Midi de la recherche SIO avec Maryam Ghasemaghaei
Date 19 septembre 2025
Heure 12h30 à 14h
Lieu Sur place ou en ligne
Salle 4221
Pavillon Palasis-Prince
Événement gratuit
À propos de
l'événement
Le Département de systèmes d’information organisationnels vous invite à une présentation de la professeure Maryam Ghasemaghaei sur sa recherche Ethics in the Age of Algorithms: Unravelling the Impact of Algorithmic Unfairness on Data Analytics Recommendation Acceptance. La conférence, qui se tiendra en ligne, sera diffusée dans la salle PAP 4221 où nous vous invitons à la visionner ensemble autour d’un dîner.

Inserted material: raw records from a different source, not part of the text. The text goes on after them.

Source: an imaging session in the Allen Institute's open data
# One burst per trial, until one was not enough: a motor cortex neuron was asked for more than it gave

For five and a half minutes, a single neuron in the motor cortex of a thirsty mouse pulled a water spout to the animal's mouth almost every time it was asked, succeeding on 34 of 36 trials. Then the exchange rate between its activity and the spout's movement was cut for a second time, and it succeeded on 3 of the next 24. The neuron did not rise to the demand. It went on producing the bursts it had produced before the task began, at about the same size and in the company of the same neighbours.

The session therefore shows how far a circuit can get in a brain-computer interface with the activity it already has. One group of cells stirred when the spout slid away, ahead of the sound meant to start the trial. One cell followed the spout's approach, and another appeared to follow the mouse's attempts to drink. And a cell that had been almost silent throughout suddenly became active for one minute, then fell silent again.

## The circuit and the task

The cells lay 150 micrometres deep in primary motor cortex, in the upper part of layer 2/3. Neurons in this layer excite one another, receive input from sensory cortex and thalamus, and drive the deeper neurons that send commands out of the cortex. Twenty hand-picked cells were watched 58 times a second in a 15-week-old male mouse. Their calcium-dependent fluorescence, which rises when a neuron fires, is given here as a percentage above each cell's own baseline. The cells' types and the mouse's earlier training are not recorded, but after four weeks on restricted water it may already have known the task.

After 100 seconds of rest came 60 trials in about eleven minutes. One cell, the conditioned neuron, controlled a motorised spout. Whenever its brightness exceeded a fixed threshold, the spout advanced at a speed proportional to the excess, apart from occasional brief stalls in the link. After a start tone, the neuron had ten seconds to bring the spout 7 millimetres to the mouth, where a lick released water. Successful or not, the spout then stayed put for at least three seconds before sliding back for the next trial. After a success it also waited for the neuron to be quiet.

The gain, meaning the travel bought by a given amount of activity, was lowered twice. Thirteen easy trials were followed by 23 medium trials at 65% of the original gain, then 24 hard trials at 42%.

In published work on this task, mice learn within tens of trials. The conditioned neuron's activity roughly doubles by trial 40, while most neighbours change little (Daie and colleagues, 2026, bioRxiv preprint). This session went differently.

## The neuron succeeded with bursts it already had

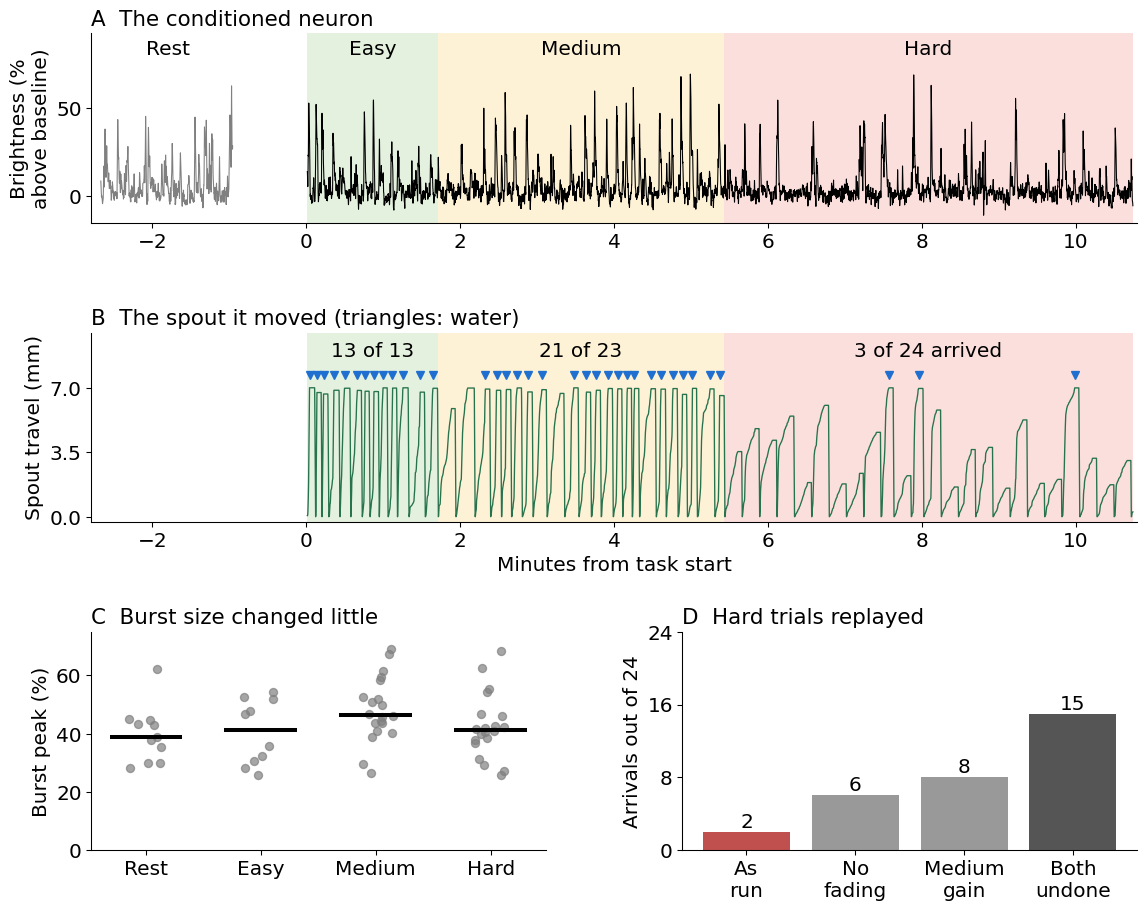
The conditioned neuron worked in isolated bursts lasting a second or two. Counting those that peaked more than 25% above baseline, it gave 6.5 a minute at rest, 5.9 during the easy trials, 5.4 during the medium ones and 3.8 during the hard ones. Their median heights were 39%, 41%, 46% and 41%. Bursts during the task were not reliably larger than bursts at rest, although those of the medium block came close (p = 0.05).

That was enough at first. Played through the same spout mechanism at the task's starting brightness, the neuron's resting activity would have completed 99% of ten-second stretches at the easy gain and 82% at the medium gain. The rest period was short, so these figures are rough, but the real success rates of 100% and 91% needed little or no learning that day.

There is some evidence on the other side. Within the medium block, the median time to bring in the spout fell from 6.7 seconds in the first half to 3.6 in the second (trend across trials, p = 0.03), although the easy trials before it had grown slower (p = 0.01). The neuron's peak per trial rose from 38% to 50% across the medium block, though less convincingly (p = 0.08). Sixteen of that block's 20 bursts began between 1.7 and 4.3 seconds after the tone. The mouse may have been settling into a routine just as the gain was cut again.

The bursts also respected the structure of the trial. None of the 50 began in the pauses after the spout had arrived, where chance would have placed about ten. Drinking may suppress the cell, but those pauses also tended to come just after a burst, and the cell seldom burst twice in quick succession even without reward. The simplest reading is that the events of each trial timed an existing burst, with at most a modest increase in its size.

## Lower gain and fading light undid the success

A typical burst was worth 8.7 millimetres of travel at the easy gain, 5.7 at the medium gain and 3.7 at the hard gain. At the hard gain, not one of the session's 50 bursts would have covered the distance in its first two seconds. A task that one burst could solve had become a task that usually needed two.

The spout also crept forward between bursts, because small fluctuations and measurement noise crossed the threshold and the electronics added a slight leak. This creep amounted to about 7.4 millimetres per ten seconds in easy trials, 4.6 in medium trials and 1.8 in hard ones. Five of the first 34 successes involved no full burst at all.

Lower gain was only part of that loss. The neuron's baseline fluorescence faded by 7% over the task, as did that of the typical neighbour, probably through bleaching or a slow optical change. The threshold stayed where it was, so the cell slipped steadily further beneath it.

Replaying the hard trials separates the causes. The replay tracks real spout travel closely (correlation 0.98) and gives 2 successes where there were really 3. Undoing the fading raises this to 6. Restoring the medium gain raises it to 8, and doing both raises it to 15 of 24. The nine that still fail are the nine hard trials with no full burst. The medium block had four such trials, a difference that could be chance.

Per trial, the neuron gave much what it had given before: 20 bursts in 23 medium trials, then 20 in 24 hard ones. Its average activity, allowing for fading, dropped from 7.3% to 5.1%, but that was nearly the same output spread over longer trials. It did not use the extra time to burst again.

Rewards fell from 5.4 a minute to 0.6. The neuron's resting activity would have met the hard demand in about half of ten-second stretches at its starting brightness, but in only one in eight after the fading. A plausible mechanism for the failure to adapt is that reinforcement needs successes to work on, and gain and fading together had made them rare. Five minutes may also simply have been too short.

## The burst belonged to a group that existed before the task

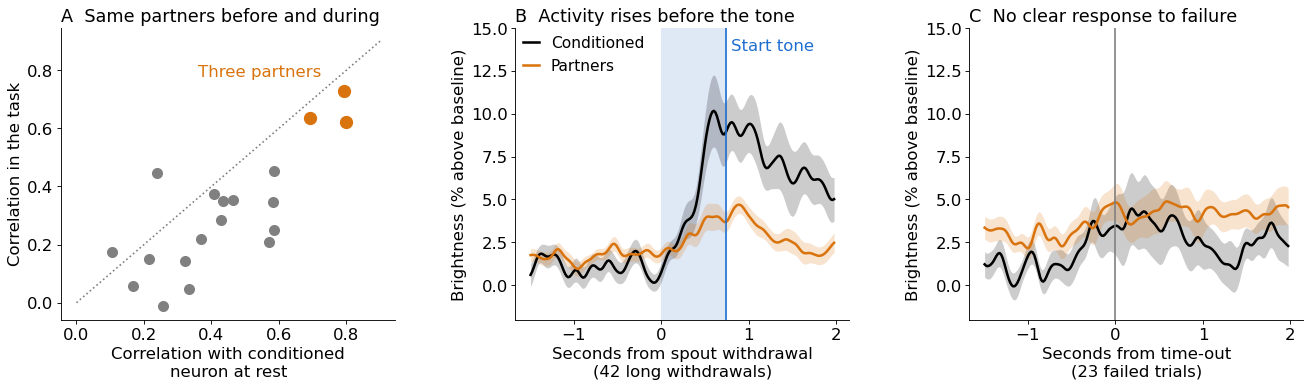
Only one neuron moved the spout, but it did not burst alone. Three partners followed it closely, with correlations of 0.62 to 0.73 during the task. The same three had been its closest partners at rest, at 0.69 to 0.80. Across all 19 neighbours, coupling at rest predicted coupling in the task (correlation 0.77). For 17 of them, the coupling was weaker during the task, as it was for three quarters of all pairs of cells.

A glow shared by the whole field does not explain the partnership, since correlations of about 0.4 to 0.65 remained after allowing for the other cells' common signal. The partners' frame-to-frame noise was independent of the conditioned neuron's, so they were not duplicate measurements of one spot. Without an image, a branch of the same neuron cannot be fully excluded.

The likely mechanism is common input, perhaps reinforced by local excitatory connections. Movements that nobody asked for are known to shape activity across much of the mouse brain (Wang and colleagues, 2025, Nature Neuroscience). My guess is that this group accompanies some habitual movement or shift of posture, and that the mouse earned its water by making it. Body movements were not available to test this.

## The departing spout roused the circuit, and failure did not

The conditioned neuron began to rise before the start tone. The preceding event was the spout's withdrawal, which began 0.3 to 0.8 seconds earlier. In the last quarter second before the tone, the neuron was brighter than before the withdrawal on 47 of 59 occasions, typically by 4 percentage points and on average by 9. Nine of its 50 bursts began during withdrawals, which took up only 6% of the task. Twelve of the 20 cells rose reliably within 0.7 seconds of the spout starting back, and none fell. That interval sometimes included the tone, but on the 42 longer withdrawals five cells had clearly risen before it sounded.

The conditioned neuron's response was about the same size in all three blocks, so it was not built up during the session. It also followed failures, when the spout left without waiting for the neuron to be quiet, and the brain was no more displaced then than at other quiet times. The sound of the motor or a brush against the whiskers probably triggers it, directly or by provoking a movement. Anticipation could contribute, because the pause was nearly constant in length.

The moment of failure, by contrast, left no clear trace. When the ten seconds expired, none of the 20 cells changed reliably across the 23 failed trials. Three seconds later on those same trials, 13 cells rose as the spout withdrew and the next trial began, so the circuit was still responsive. At time-out an already slow spout merely stopped, and the mouse may have had little way of noticing. These cells marked a physical event and gave no detectable sign of the missed deadline.

## One cell followed the spout's approach

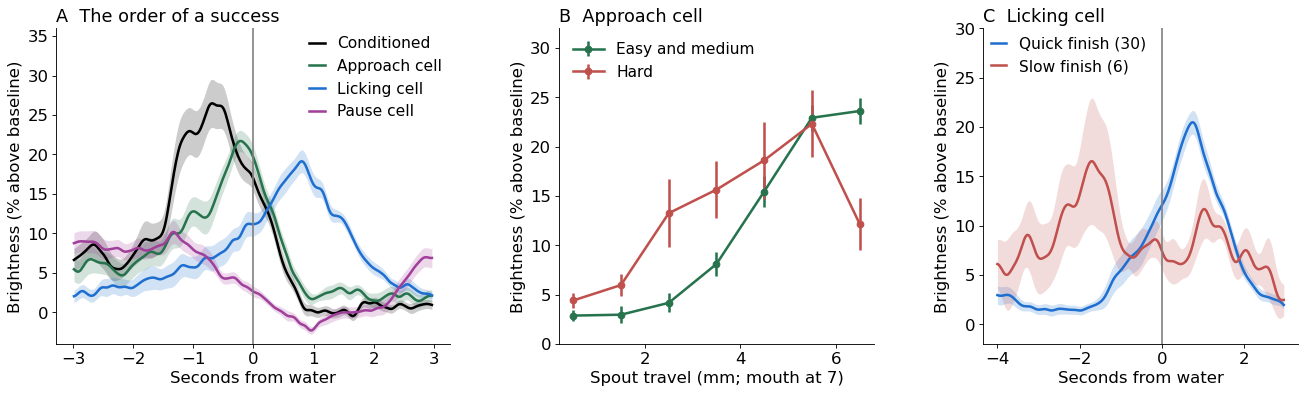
Success unfolded in a consistent order. On average the conditioned neuron peaked 0.6 seconds before water, an "approach cell" 0.2 seconds before, and a "licking cell" 0.8 seconds after. These three kept that order on 31 of 36 rewarded trials, although the task itself puts the conditioned neuron ahead of the water. Seventeen of the 20 cells changed reliably around reward, and their order of peaking was similar in alternate trials (rank correlation 0.84).

The approach cell grew brighter as the spout came closer, from 3 or 4% at the far end to about 22% with 1 to 2 millimetres to go. It did so in hard trials too, although there it rose earlier along the path and fell off over the last millimetre.

Since the conditioned neuron moved the spout, the approach cell might merely have been echoing it. Two observations argue otherwise. The conditioned neuron's recent activity and the time in the trial predicted 33% of the approach cell's variation on held-out trials, and adding spout position raised this to 53%. Failed trials also left the spout parked at different distances. With it parked more than 4 millimetres along, the cell averaged 11%. With it parked less than 3 millimetres along, the cell averaged 3% (nine trials each; relation to distance across all failures, p = 0.03).

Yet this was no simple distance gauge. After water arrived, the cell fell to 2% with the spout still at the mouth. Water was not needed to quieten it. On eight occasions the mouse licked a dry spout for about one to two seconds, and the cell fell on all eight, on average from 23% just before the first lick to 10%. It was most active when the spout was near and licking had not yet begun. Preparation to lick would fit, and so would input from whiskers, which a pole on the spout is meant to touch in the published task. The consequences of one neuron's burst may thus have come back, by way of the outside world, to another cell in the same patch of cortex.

La conférence se déroulera en anglais.
Inscription obligatoire avant le 12 septembre
Résumé
Algorithms used in data analytics (DA) tools, particularly in high-stakes contexts such as hiring and promotion, may yield unfair recommendations that deviate from merit-based standards and adversely affect individuals. While significant research from fields such as machine learning and human–computer interaction (HCI) has advanced our understanding of algorithmic fairness, less is known about how managers in organizational contexts perceive and respond to unfair algorithmic recommendations, particularly in terms of individual-level fairness. This study focuses on job promotions to uncover how algorithmic unfairness impacts managers’ perceived fairness and their subsequent acceptance of DA recommendations. Through an experimental study, we find that (1) algorithmic unfairness (against women) in promotion recommendations reduces managers’ perceived fairness, influencing their acceptance of these recommendations; (2) managers’ trust in DA competency moderates the relationship between perceived fairness and DA recommendation acceptance; and (3) managers’ moral identity moderates the impact of algorithmic unfairness on perceived fairness. These insights contribute to the existing literature by elucidating how perceived fairness plays a critical role in managers’ acceptance of unfair algorithmic outputs in job promotion contexts, highlighting the importance of trust and moral identity in these processes.